• EXTRACTED INFORMATION
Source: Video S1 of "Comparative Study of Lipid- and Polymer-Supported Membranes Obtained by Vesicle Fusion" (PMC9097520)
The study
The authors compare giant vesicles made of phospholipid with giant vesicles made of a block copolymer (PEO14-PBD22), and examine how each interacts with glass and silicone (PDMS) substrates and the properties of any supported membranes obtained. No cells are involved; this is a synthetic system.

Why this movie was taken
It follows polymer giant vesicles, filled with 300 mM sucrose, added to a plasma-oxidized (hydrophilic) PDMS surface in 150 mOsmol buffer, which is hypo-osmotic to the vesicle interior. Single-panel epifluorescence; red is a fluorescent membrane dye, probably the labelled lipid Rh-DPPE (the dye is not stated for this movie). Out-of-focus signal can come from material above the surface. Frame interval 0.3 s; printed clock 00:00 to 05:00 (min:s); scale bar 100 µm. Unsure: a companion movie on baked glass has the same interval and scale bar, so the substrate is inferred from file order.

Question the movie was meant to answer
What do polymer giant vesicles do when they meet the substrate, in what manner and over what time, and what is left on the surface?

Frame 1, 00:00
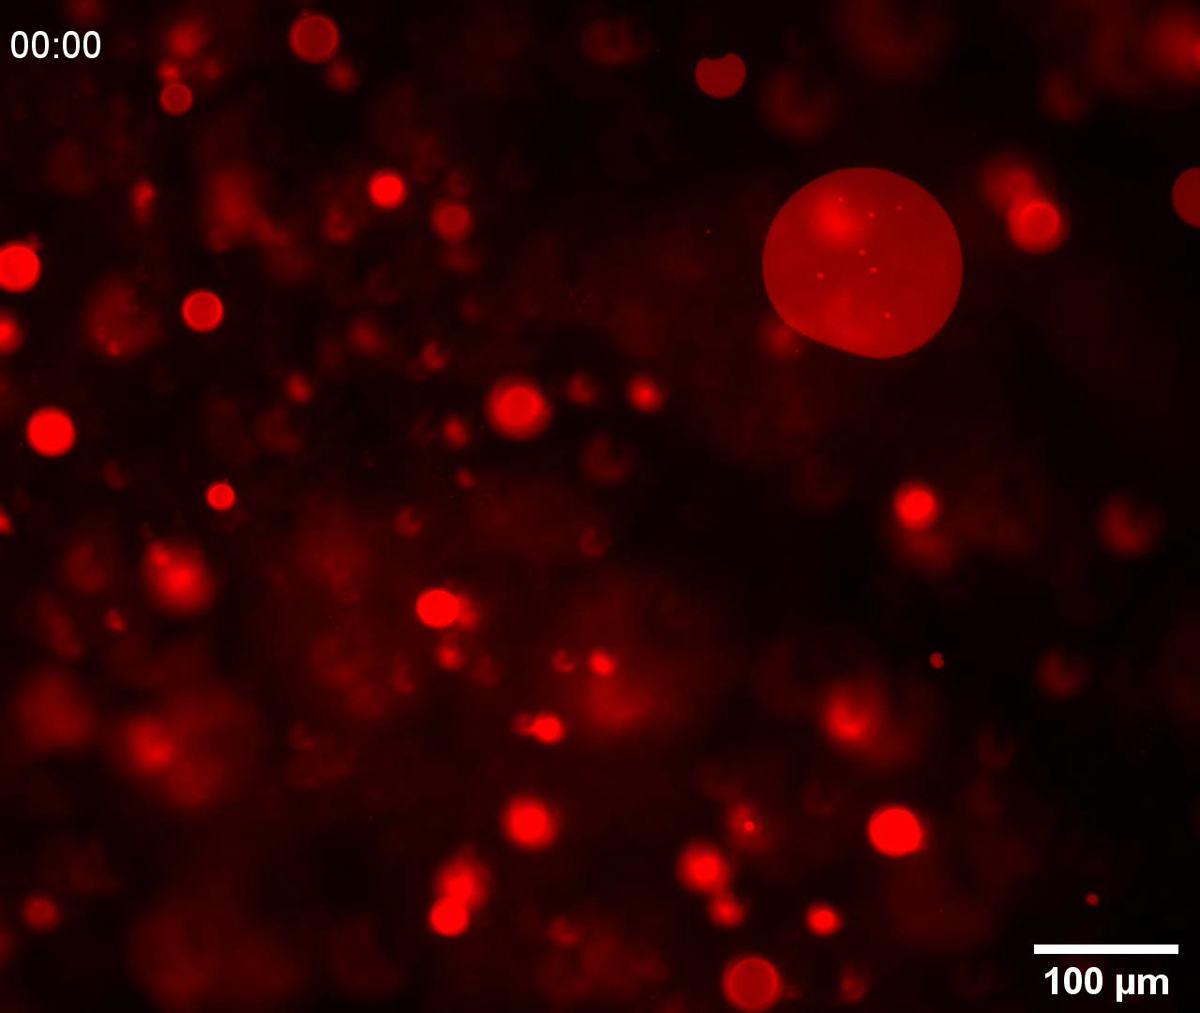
This is a minimal synthetic membrane system: giant vesicles whose walls are self-assembled PEO14-PBD22, with a hydrophobic polybutadiene core faced on both sides by hydrated PEO brushes. The membrane dye, probably Rh-DPPE, reports where that membrane is. The sucrose inside should make the vesicles sink, and the 150 mOsmol buffer should draw water in and tense their membranes. Adhesion to the hydrophilic PDMS would add tension, and if a pore opens and grows, the vesicle should empty and flatten into a supported patch. The experiment asks whether, how and how fast this happens.

The population is already mixed at clock zero. Many vesicles are still well above the surface, seen as out-of-focus hazes, while sharp, bright discs roughly 20–40 µm wide, some with a brighter rim, are probably intact vesicles at or just above the PDMS; one frame cannot say which of them adhere. A smooth, dimmer, sharp-edged sheet about 140 µm across is probably a patch from a vesicle that ruptured before recording began; its area would match a sphere at least 70 µm wide. Its few bright dots may be trapped small vesicles or membrane aggregates. The small notched disc is probably another patch, its indentation perhaps a trace of how it opened. One frame cannot exclude broad adhesion zones of intact vesicles.

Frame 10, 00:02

• WORK REQUEST
Quote all of the entries word for word, omitting any pictures.

• EXPECTED ANSWER
Source: Video S1 of "Comparative Study of Lipid- and Polymer-Supported Membranes Obtained by Vesicle Fusion" (PMC9097520)
The study
The authors compare giant vesicles made of phospholipid with giant vesicles made of a block copolymer (PEO14-PBD22), and examine how each interacts with glass and silicone (PDMS) substrates and the properties of any supported membranes obtained. No cells are involved; this is a synthetic system.

Why this movie was taken
It follows polymer giant vesicles, filled with 300 mM sucrose, added to a plasma-oxidized (hydrophilic) PDMS surface in 150 mOsmol buffer, which is hypo-osmotic to the vesicle interior. Single-panel epifluorescence; red is a fluorescent membrane dye, probably the labelled lipid Rh-DPPE (the dye is not stated for this movie). Out-of-focus signal can come from material above the surface. Frame interval 0.3 s; printed clock 00:00 to 05:00 (min:s); scale bar 100 µm. Unsure: a companion movie on baked glass has the same interval and scale bar, so the substrate is inferred from file order.

Question the movie was meant to answer
What do polymer giant vesicles do when they meet the substrate, in what manner and over what time, and what is left on the surface?

Frame 1, 00:00
This is a minimal synthetic membrane system: giant vesicles whose walls are self-assembled PEO14-PBD22, with a hydrophobic polybutadiene core faced on both sides by hydrated PEO brushes. The membrane dye, probably Rh-DPPE, reports where that membrane is. The sucrose inside should make the vesicles sink, and the 150 mOsmol buffer should draw water in and tense their membranes. Adhesion to the hydrophilic PDMS would add tension, and if a pore opens and grows, the vesicle should empty and flatten into a supported patch. The experiment asks whether, how and how fast this happens.

The population is already mixed at clock zero. Many vesicles are still well above the surface, seen as out-of-focus hazes, while sharp, bright discs roughly 20–40 µm wide, some with a brighter rim, are probably intact vesicles at or just above the PDMS; one frame cannot say which of them adhere. A smooth, dimmer, sharp-edged sheet about 140 µm across is probably a patch from a vesicle that ruptured before recording began; its area would match a sphere at least 70 µm wide. Its few bright dots may be trapped small vesicles or membrane aggregates. The small notched disc is probably another patch, its indentation perhaps a trace of how it opened. One frame cannot exclude broad adhesion zones of intact vesicles.

Frame 10, 00:02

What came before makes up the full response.